Limit Cycles in Opinion Dynamic Networks with Competing Stubborn Agents
Published:
Recommended citation: Moser, C., & Smaldino, P.E. (2025). Limit Cycles in Opinion Dynamic Networks with Competing Stubborn Agents. https://osf.io/preprints/socarxiv/nqbdt_v1
The Counter-Optimal Stubborn Agent Placement (COSAP) problem concerns how competing agents attempt to position themselves within a network to maximize their influence over collective opinion dynamics. While prior work has primarily examined optimal placements in static or one-shot contexts, less is known about how opposing agents dynamically adjust their strategies in competitive environments. In this study, we model COSAP systems as a competitive diffusion process where two stubborn agents seek to influence a population through iterated network positioning.
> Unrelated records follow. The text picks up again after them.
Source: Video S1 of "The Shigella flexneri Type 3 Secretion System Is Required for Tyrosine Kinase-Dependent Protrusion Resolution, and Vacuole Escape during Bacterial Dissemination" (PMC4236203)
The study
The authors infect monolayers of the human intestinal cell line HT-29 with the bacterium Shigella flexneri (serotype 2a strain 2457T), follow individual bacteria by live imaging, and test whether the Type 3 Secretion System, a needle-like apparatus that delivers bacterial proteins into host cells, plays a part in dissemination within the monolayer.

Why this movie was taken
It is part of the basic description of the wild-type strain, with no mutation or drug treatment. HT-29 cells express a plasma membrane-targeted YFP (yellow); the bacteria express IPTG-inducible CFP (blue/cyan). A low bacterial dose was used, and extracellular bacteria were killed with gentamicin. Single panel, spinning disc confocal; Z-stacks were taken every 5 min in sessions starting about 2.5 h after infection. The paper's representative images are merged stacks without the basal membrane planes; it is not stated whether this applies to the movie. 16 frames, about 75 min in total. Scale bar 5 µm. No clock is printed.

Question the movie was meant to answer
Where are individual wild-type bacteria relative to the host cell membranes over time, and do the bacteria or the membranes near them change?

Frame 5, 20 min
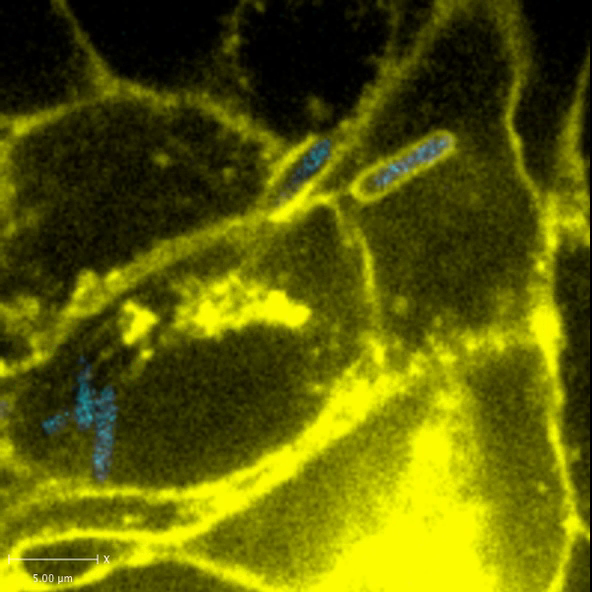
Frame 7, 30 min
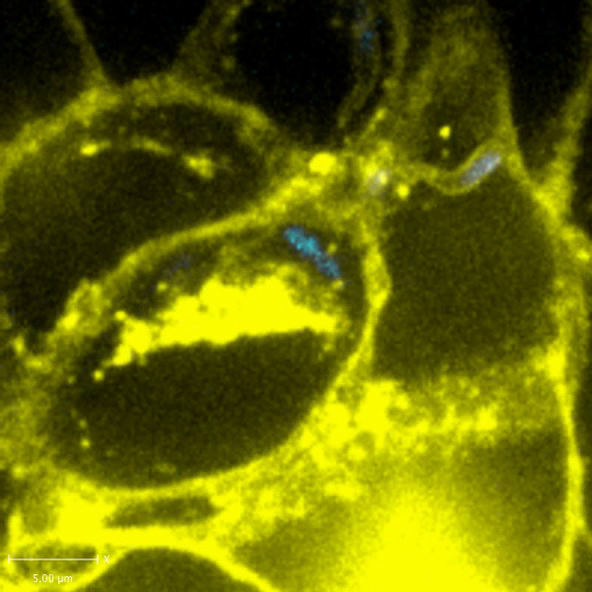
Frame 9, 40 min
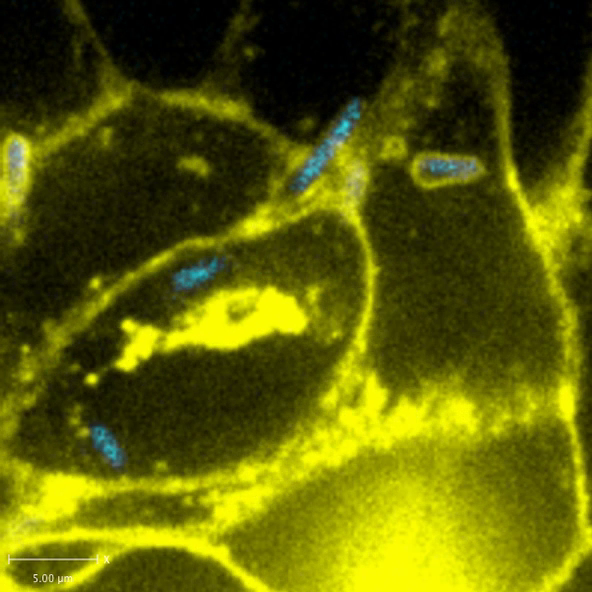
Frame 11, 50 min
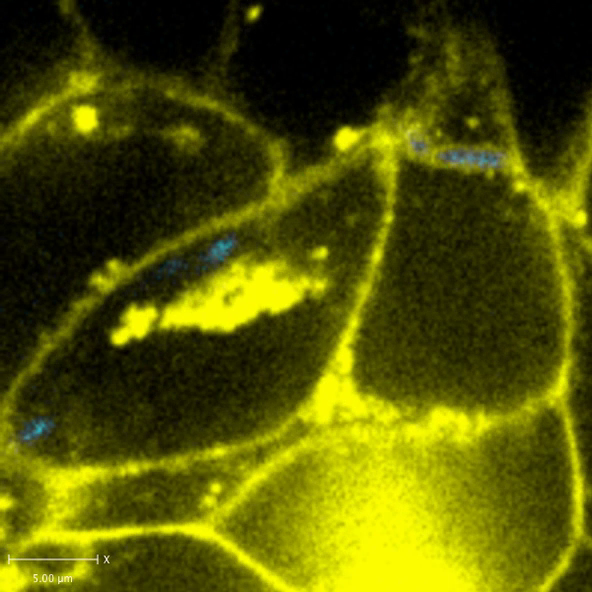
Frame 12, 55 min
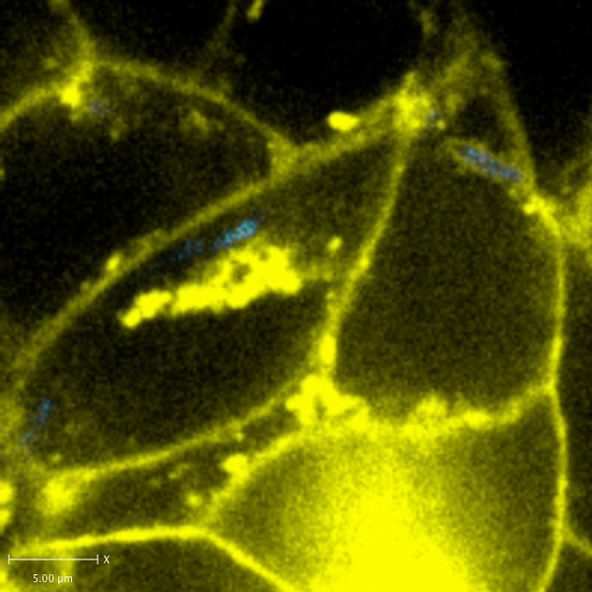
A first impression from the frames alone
Probable division inside one protrusion, with one sister leading on a tether and the other left at the junction. Seen: at 25 min CFP in the sheathed rod drops at mid-length. At 30-35 min one rod sits at the end of a thin sinuous YFP tether while a second CFP body stays at the junction, and by 50 min a small CFP body lies further in on the same path. Inference: Shigella divided while wrapped, so the two sisters had different fates, one distal and one near the neck. A sister in the neck could hold it open and delay scission, or supply secreted effectors to the same compartment. Established: protrusions are usually described as carrying one motile bacterium. Two overlapping bacteria at 25 min would look similar.

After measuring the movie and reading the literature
Wild-type Shigella divides inside a membrane protrusion
In one event, a normal Shigella bacterium very probably split in two while still wrapped in the membrane finger it had pushed into a neighbouring cell; one half went ahead on a thin tether and the other probably stayed near the cell junction.

Shigella spreads by pushing a finger of host membrane into the next cell. The finger normally pinches into a vacuole, from which the bacterium escapes. The first reader proposed that the leading wild-type bacterium divided inside this finger.

What cannot be tested comes first. There is no septum marker, and the frames are at least 5 min apart, so septation is inferred and the trailing body cannot be followed continuously.

The observation is there, in one event. The sheathed rod measures 4.7-4.8 µm in frames 5-6 while its CFP waist deepens to 0.30 of the flanking peaks. The leading rod is then 2.7 µm in frame 7 and 3.7 µm by frame 11. Four thresholds give the same halving (0.55-0.57), and no CFP is saturated. No YFP peak crosses the waist in frame 6, as expected if both halves share one compartment. Integrated CFP rises only 13% from frame 5 to 6, so a full-sized second rod did not join. I put division at about 0.87.

The count is small. Of 3 wild-type protrusions followed, 1 shows constriction and then separation. In Video S2 one rod constricts in its protrusion but returns to the primary cell before separating visibly, and another is ambiguous because the image edge cuts it. The mutant Video S4 is the clear positive case.

Against the fuller story, the junction body's CFP swings from 34k to 4k to 28k between frames 7 and 11, other bacteria pass nearby, and the junction itself moves. That it is the same sister is likely, not shown. Nothing measured indicates that it held the neck open or supplied effectors; the leading compartment looks closed by frame 9.

At frame 14 the recipient holds a bright naked rod and a dim body beside debris. Distance favours the bright rod being the trailing body, but motility could equally have moved the leading rod 4 µm. Fig 4A labels it as the single tracked bacterium; the identity is undecided.

The source paper reports division in protrusions for its mutant and says only that wild type never made large branching protrusions. Figs 4-7 were opened; Fig 4 shows the second body and a constricted wild-type rod without comment. PMC8903249 reports division with branching in ipgB1 mutants and none in wild type. One unbranched wild-type division fits both. With protrusions lasting 36 min on average, occasional division is expected. The result is a modest extension, and a caution for single-bacterium tracking.

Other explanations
(1) A second bacterium entered behind the first: about 0.08. For: another bacterium lies close by in frame 5, sampling is sparse. Against: total length changes by only 0.1 µm and CFP by 13% from frame 5 to 6, and the leading rod is then half-length. (2) Two rods already end to end in frame 5, or a bent single rod: about 0.04. A bent rod does not give two bodies in frame 7. (3) Focus or display artefact: about 0.01; stable over four thresholds, no saturation. (4) Division is real but the junction body in frames 9-13 is another bacterium: about 0.3, compatible with the main reading. (5) Frame 14: which sister is the bright free rod? Nearest-neighbour distance favours the trailing body (0.90 against 4.15 µm for the leading rod), but motility can cover 4 µm in 5 min and the bright rod lies roughly along the old vacuole axis. Undecided, about even.

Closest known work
Nearest: PMC8903249 (opened, passages on division): ipgB1 mutants tend to divide and resume motility in vacuole-like protrusions, about 25% branching, none of the wild type. Same: division in a protrusion stage in HT-29. Differs: mutant, and the score is branching. PMC4236203 (source, opened): division with branching in ΔmxiG/pmxiG; wild type said only to lack large branches. What is left as new: one non-branching wild-type division, with the sisters apparently separated along the protrusion. PMC12165337 (opened, passages): tethered vacuole-like protrusions and dynamin 2 at the neck; no division in those passages. PMC12421892 (opened, passages): Listeria protrusion timing and multi-bacterial vacuoles in phospholipase mutants; no sister split in those passages. PMC4786538 (opened, passages): review, places division in the cytosol. PMC8853559, PMC4783576 (opened, keyword search): nothing relevant.

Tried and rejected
YFP bleed-through as the faint trailing CFP: rejected by matched controls. Low dip alone as evidence of a septum: rejected, because touching pairs, merged objects and dim rods also give 0.3-0.5. Counting S2 as a completed wild-type division in a protrusion: rejected, separation is not seen there and CFP is partly saturated. Locating a missing frame by image correlation: not decisive, focus changes dominate. Elongation over frames 3-5 as a growth rate: not used, because tilt and timing are uncertain. Neck-side sister delaying scission: no measurement supports it.

Simulations across networks of varying structure reveal that while agents generally race to occupy the most central node, networks with short path lengths create conditions in which neither agent can maintain an uncontested advantage. Instead, agents engage in adaptive cycles, repeatedly shifting positions in response to one other. These limit cycles vary in length and complexity depending on global network properties, with highly connected networks supporting persistent cycling and longer cycles, whereas networks with longer path lengths cause cycles to collapse into fixed points. These results underscore the importance of network structure in shaping influence dynamics and suggest that efforts to counter misinformation or manipulate opinion may grow more difficult in an increasingly connected world.